Entries provided:

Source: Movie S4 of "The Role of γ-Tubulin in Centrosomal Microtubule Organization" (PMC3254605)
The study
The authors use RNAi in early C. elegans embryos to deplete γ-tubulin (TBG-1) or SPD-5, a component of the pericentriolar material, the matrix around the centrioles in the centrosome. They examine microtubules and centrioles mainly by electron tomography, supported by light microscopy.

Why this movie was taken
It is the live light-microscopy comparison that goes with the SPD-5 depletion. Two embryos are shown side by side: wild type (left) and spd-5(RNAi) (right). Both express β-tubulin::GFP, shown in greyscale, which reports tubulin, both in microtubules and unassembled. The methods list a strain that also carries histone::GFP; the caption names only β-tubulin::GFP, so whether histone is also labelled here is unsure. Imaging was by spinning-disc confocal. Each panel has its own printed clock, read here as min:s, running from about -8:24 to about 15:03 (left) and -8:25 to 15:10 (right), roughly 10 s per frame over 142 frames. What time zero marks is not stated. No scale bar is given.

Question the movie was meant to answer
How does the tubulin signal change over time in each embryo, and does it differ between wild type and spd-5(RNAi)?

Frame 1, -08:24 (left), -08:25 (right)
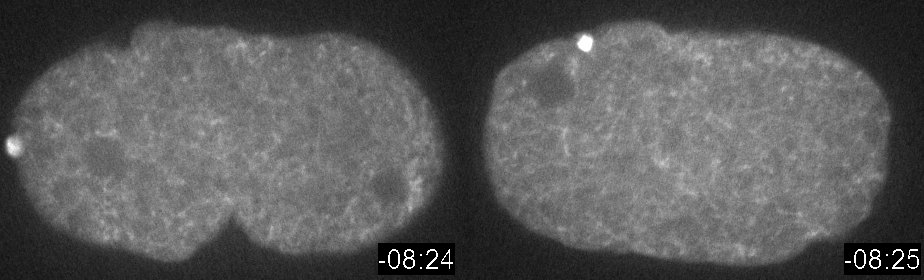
Each panel is a one-cell C. elegans embryo before first mitosis, when oocyte and sperm pronuclei are still separate. The sperm brings the centrioles. Normally SPD-5 builds pericentriolar material around them, which recruits γ-tubulin and other factors that nucleate and anchor microtubules. The resulting asters help bring the pronuclei together and then form the spindle poles. Depleting SPD-5 tests how much of this microtubule organization depends on that matrix.

The wild-type zygote is polarizing: its cortex contracts into a deep pseudocleavage furrow, a transient ingrowth that normally relaxes without dividing the cell. Two pronuclei exclude tubulin and appear as dark discs. The one nearer the bright polar body is probably maternal, and the one at the opposite, posterior end is probably paternal. Tubulin is enriched between the latter and the posterior cortex, perhaps around the young sperm centrosomes, though no compact aster is resolved.

The spd-5(RNAi) zygote shows one clear pronucleus beside its polar body, probably maternal, and milder cortical indentations. No posterior tubulin focus is evident, but the paternal pronucleus may be out of focus. Short microtubules or bundles run through the cytoplasm in both embryos, so assembly without an obvious centrosomal focus is not unique to the depletion.

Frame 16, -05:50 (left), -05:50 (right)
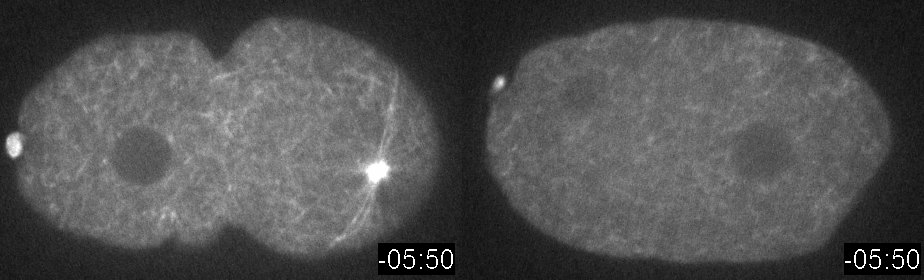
The wild-type sperm centrosome matures into a strong microtubule-organizing centre. Within about 20 s, tubulin condenses into a compact focus between the paternal pronucleus and the posterior cortex, which supports the earlier guess about the young centrosomes. That focus fades by about -06:40, probably through defocus. From -06:10 a larger, brighter aster appears on the opposite, inner side of the same pronucleus, with long bundles sweeping to either side. It is either the first centrosome after moving around the envelope or its sister. SPD-5-dependent matrix is probably recruiting γ-tubulin and increasing nucleation. The maternal pronucleus enlarges and shifts posteriorly by just under a tenth of the cell's length, while the pseudocleavage furrow persists.

In spd-5(RNAi), a second pronucleus, presumably paternal, comes into view in the posterior half, so it was probably out of focus before. It barely moves and carries no aster, although several planes pass through the cell. The maternal pronucleus, still in the anterior third, moves posteriorly about as far as in wild type, so this early motion needs no visible aster and may follow cytoplasmic flow, although focus changes could exaggerate it. Short microtubules remain, dense when the plane reaches the cortex at -07:15 to -07:03. Thus assembly continues, but centrosomal focusing is missing. No deep furrow forms.

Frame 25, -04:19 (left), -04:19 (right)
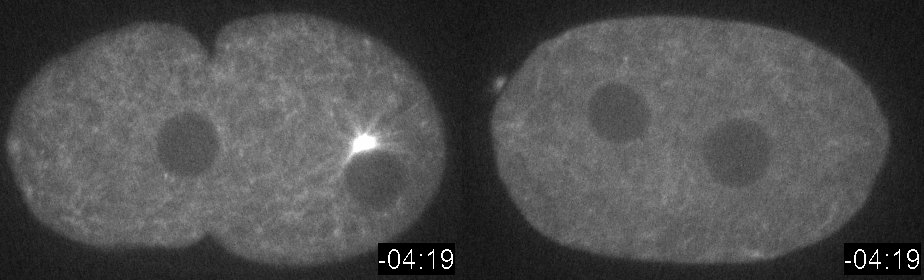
In wild type, the maternal pronucleus is migrating toward the sperm centrosome, reaching the furrow and covering ground faster after about -04:40. In other work, such acceleration reflects dynein hauling the nucleus along astral microtubules toward their minus ends. No filaments bridging the gap are resolved here. The aster's long curved bundles give way to a more radial array. Once the paternal pronucleus comes into the focal plane, the centrosome appears pressed against its envelope, probably through known ZYG-12/dynein linkage. The sister centrosome is still not seen.

In spd-5(RNAi), no aster appears beside either pronucleus, yet both drift slowly toward the cell centre, the maternal one by about 8% of the cell's length and the paternal one, now moving anteriorly, by about 6%. Cytoplasmic flow or unfocused microtubules might move them, though focus exaggerates the maternal shift. The maternal drift does not accelerate as in wild type, which fits a missing aster. A long filament seen once near the posterior cortex shows extended microtubules or bundles without a visible centrosomal focus. The pronuclei are enlarging in both embryos, probably by nuclear import, so the nuclear cycle seems to progress without asters.

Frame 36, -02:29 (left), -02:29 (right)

Work instruction:
Include both ends. Return the line holding "In spd-5(RNAi), no" and all lines after it in the records above, exactly as written.

Your solution:
In spd-5(RNAi), no aster appears beside either pronucleus, yet both drift slowly toward the cell centre, the maternal one by about 8% of the cell's length and the paternal one, now moving anteriorly, by about 6%. Cytoplasmic flow or unfocused microtubules might move them, though focus exaggerates the maternal shift. The maternal drift does not accelerate as in wild type, which fits a missing aster. A long filament seen once near the posterior cortex shows extended microtubules or bundles without a visible centrosomal focus. The pronuclei are enlarging in both embryos, probably by nuclear import, so the nuclear cycle seems to progress without asters.

Frame 36, -02:29 (left), -02:29 (right)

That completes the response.